In practice, it means you have two possible options to achieve parallelism:

  1. Start multiple independent processes using multiprocessing, subprocess or similar modules. Each process should open its own PyEXASOL connection after start.

  2. Use HTTP Transport (parallel) to run 1 SQL query, but read or write actual data using multiple processes.

All other options are inefficient or prone to errors.

Known problems when trying to use other options

  • Re-using one PyEXASOL connection in multiple threads will cause an exception.

  • Opening multiple PyEXASOL connections in multiple threads will work, but you will experience a bottleneck in data processing. Your script will be bound by 1 CPU core due to GIL.

  • Re-using one PyEXASOL connection in multiple processes will fail due to SSL context going out of sync.

Parallelism limitations

Normally Exasol server can only run 100 queries in parallel. But the practical limit is much lower.

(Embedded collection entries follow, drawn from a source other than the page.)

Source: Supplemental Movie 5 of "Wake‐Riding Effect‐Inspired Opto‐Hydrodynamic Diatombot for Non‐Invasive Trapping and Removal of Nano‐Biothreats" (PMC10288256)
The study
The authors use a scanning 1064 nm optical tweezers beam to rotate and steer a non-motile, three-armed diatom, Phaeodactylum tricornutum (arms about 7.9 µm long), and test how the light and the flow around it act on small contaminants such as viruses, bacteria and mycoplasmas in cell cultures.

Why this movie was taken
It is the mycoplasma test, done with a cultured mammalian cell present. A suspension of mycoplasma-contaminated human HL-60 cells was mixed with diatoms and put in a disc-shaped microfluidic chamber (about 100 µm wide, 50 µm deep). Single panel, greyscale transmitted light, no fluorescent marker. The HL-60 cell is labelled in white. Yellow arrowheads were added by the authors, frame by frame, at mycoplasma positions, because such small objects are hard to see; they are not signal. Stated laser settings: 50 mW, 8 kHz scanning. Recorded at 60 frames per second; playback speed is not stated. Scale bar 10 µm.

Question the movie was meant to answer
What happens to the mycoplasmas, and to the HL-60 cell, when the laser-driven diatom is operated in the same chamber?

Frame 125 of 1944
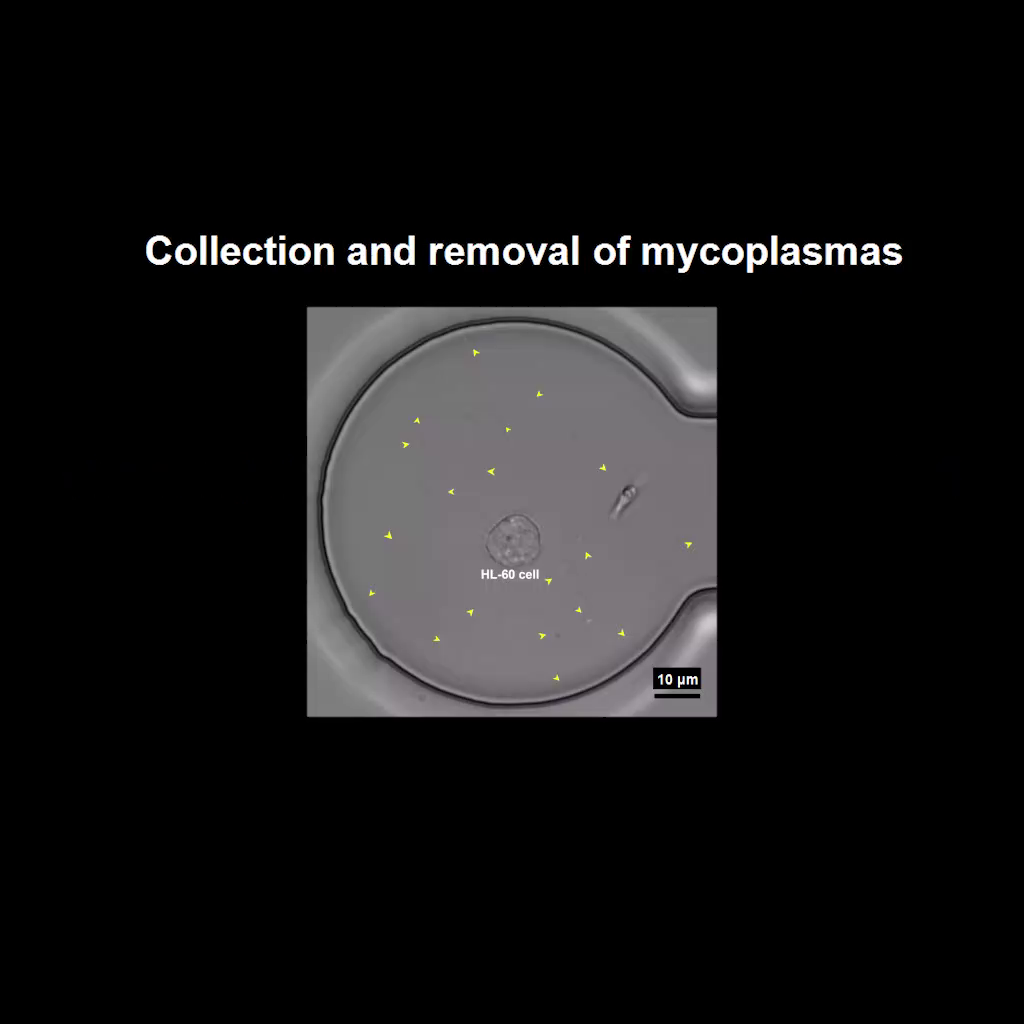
Three kinds of cell share this chamber, and only the diatom is meant to be driven. The HL-60 cell, a human promyelocytic leukaemia cell that normally grows in suspension, is rounded, about 12 µm across, with a continuous outline and granular cytoplasm, so it looks intact. The mycoplasmas are wall-less bacteria, typically a few tenths of a micrometre wide, that live off host cells and often go unnoticed in culture. They barely show in transmitted light, so their positions rest mostly on the authors' roughly nineteen arrowheads. These are spread through the chamber, some near the HL-60 cell, with no cluster at the diatom; bacteria this small should wander by Brownian motion.

The diatom lies between the HL-60 cell and the chamber's opening. It appears as a short refractile rod rather than three spread arms, so it is probably tilted or edge-on. Its silica-poor, organic-rich wall and cell contents refract light enough for a laser to hold and turn it; it has no motility of its own. Whether it is already rotating cannot be told from one frame.

The experiment asks whether flow from its rotation, together with optical forces, can gather dispersed mycoplasmas and carry them off without displacing or damaging the much larger HL-60 cell.

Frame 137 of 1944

It is recommended to avoid running more than 20-30 queries in parallel to improve performance. If your system experiences sudden bursts of activity, it is recommended to add a basic “queue” or a “proxy” as a system in the middle between clients and Exasol server. It will help to spread the workload and reduce the complexity of resource management for Exasol server. Which will lead to better performance overall.